HCV infection was confirmed by polymerase chain reaction, combined reverse transcription-PCR, or branched chain DNA probe assay. HBV infection was determined by positive HBsAg, HBeAg, HBeAb, HBcAb, or DNA polymerase described in medical records. Serological diagnosis of PBC was performed using an anti-mitochondrial antibody and an anti-mitochondrial M2 antibody18. Data for the anti-centromere antibody was also extracted for patients who were followed up for one year or more19. Definite and probable AIH was diagnosed according to IAIHG criteria revised in 199920.

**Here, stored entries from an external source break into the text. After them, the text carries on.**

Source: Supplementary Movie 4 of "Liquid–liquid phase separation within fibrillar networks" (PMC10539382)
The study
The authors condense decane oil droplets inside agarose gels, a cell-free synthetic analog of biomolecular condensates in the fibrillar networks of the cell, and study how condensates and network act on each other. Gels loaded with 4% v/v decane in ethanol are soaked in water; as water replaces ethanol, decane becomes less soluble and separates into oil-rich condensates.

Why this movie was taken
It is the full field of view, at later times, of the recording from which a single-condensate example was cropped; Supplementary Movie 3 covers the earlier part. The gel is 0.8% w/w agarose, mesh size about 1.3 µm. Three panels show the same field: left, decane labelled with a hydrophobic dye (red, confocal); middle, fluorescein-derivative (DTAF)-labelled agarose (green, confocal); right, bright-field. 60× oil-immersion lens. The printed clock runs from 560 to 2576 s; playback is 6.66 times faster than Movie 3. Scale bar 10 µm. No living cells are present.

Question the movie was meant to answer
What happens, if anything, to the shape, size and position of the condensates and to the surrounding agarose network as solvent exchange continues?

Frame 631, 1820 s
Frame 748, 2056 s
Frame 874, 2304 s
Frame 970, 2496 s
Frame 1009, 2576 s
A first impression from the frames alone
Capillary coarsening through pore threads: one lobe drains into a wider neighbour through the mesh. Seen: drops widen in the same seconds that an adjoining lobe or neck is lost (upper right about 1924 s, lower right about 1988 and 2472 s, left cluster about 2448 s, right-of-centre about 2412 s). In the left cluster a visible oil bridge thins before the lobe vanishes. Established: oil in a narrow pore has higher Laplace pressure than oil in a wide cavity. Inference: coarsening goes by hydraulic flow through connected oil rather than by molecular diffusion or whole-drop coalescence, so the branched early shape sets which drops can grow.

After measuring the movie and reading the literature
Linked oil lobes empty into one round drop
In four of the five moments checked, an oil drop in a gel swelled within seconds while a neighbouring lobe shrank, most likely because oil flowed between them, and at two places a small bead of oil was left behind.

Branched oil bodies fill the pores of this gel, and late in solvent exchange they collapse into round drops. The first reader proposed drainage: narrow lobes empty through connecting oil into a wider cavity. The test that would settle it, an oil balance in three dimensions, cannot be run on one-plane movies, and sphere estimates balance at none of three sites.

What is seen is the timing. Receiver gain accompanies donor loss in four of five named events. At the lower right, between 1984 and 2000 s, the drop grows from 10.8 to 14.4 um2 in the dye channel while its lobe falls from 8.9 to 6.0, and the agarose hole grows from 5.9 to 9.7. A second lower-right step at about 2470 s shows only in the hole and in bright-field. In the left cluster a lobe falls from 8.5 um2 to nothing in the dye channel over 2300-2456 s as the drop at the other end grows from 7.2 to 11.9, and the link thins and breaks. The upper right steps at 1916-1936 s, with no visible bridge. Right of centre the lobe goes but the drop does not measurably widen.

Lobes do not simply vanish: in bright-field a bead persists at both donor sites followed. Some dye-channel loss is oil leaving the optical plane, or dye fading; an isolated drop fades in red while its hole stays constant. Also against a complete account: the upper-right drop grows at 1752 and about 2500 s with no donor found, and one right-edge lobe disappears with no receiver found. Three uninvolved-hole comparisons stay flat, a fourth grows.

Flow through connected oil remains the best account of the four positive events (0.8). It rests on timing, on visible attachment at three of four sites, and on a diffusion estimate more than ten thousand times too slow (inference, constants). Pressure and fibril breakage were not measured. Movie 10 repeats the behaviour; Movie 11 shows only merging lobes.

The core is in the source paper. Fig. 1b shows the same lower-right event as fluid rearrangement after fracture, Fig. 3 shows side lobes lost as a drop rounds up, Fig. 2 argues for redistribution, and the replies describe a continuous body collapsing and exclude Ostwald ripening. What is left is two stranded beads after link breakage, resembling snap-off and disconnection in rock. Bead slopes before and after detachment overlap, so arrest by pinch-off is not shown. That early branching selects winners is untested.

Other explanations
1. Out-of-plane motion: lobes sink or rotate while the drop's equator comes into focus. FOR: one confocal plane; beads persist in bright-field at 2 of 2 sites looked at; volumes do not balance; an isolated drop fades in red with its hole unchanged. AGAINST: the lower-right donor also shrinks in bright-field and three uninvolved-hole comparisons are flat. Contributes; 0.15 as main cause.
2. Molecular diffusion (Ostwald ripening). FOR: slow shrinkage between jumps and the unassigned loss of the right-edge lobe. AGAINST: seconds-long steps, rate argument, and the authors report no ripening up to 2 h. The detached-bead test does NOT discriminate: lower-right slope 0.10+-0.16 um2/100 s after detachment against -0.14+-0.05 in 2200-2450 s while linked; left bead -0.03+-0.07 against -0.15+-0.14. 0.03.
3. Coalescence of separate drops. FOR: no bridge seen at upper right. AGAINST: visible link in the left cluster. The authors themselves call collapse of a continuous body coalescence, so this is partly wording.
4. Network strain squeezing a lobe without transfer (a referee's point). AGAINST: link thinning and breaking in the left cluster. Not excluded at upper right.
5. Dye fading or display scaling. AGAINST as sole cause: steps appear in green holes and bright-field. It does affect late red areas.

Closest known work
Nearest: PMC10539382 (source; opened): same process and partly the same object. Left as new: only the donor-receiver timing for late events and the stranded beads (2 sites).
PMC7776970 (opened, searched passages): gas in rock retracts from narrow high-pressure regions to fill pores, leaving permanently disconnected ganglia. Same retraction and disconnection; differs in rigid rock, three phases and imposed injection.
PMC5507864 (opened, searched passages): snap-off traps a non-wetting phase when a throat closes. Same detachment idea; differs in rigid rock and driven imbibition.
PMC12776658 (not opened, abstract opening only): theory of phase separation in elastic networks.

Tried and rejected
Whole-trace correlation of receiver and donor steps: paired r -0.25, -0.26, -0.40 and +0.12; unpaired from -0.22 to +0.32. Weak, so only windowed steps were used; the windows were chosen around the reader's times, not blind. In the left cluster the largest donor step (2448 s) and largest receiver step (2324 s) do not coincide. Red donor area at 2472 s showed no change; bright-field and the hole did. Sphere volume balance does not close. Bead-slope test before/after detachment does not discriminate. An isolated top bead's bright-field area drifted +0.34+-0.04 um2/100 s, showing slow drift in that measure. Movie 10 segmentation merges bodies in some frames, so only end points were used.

Histopathological analysis

For HCV, HBV, and AIH samples of liver biopsies, the extent of fibrosis was assessed using a modified METAVIR score (modified from21) as follows: stage 1, portal or central fibrosis; stage 2, some septa; stage 3, many septa; stage 4, cirrhosis. The METAVIR grading system was used to assess hepatic inflammatory activity22. Pathological stage of PBC was evaluated using the Scheuer classification (stage 1, florid duct lesion; stage 2, ductular proliferation; stage 3, scarring; and stage 4, cirrhosis) by experienced pathologists who specialized in liver pathology23,24. Staging and grading were performed by experienced pathologists who specialized in liver pathology.

A validation cohort

A validation cohort was identical from patients in a past report investigated for WFA+-M2BP, a serum biomarker of liver fibrosis11. As shown in the past report, the validation cohort comprised 707 patients with HCV infection, including 274 patients with fibrosis stage 0–1; 193 with stage 2; 120 with stage 3; and 120 patients with stage 4. All other clinical data of the validation cohort were identical to those in the past report.

Statistical analysis

Continuous variables were presented as median and interquartile ranges. Mann–Whitney U test was used for comparison between average and median values. Kruskal‐Wallis' analysis of variance (ANOVA), followed by the Steel–Dwass post hoc test, was used to assess significant differences in terms of fibrosis stages (F0–1, F2, F3, and F4). Categorical variables were analyzed using Fisher’s exact test. Cut-off values in ROC analysis were determined using Youden index25. P < 0.05 was considered statistically significant.

For the training cohort, statistical analyses above were performed using GraphPad Prism 6 (GraphPad Software, La Jolla, CA) and EZR (Saitama Medical Center, Jichi Medical University, Saitama, Japan), a graphical user interface for R software (The R Foundation for Statistical Computing, Vienna, Austria)26,27, at Kagawa University.

For the validation cohort, the abovementioned statistical analyses were performed using SPSS statistical software version 26.0 (SPSS, Inc., Chicago, IL), JMP 14 (SAS Institute Inc., Cary, NC), and EZR at Nagasaki Medical Center.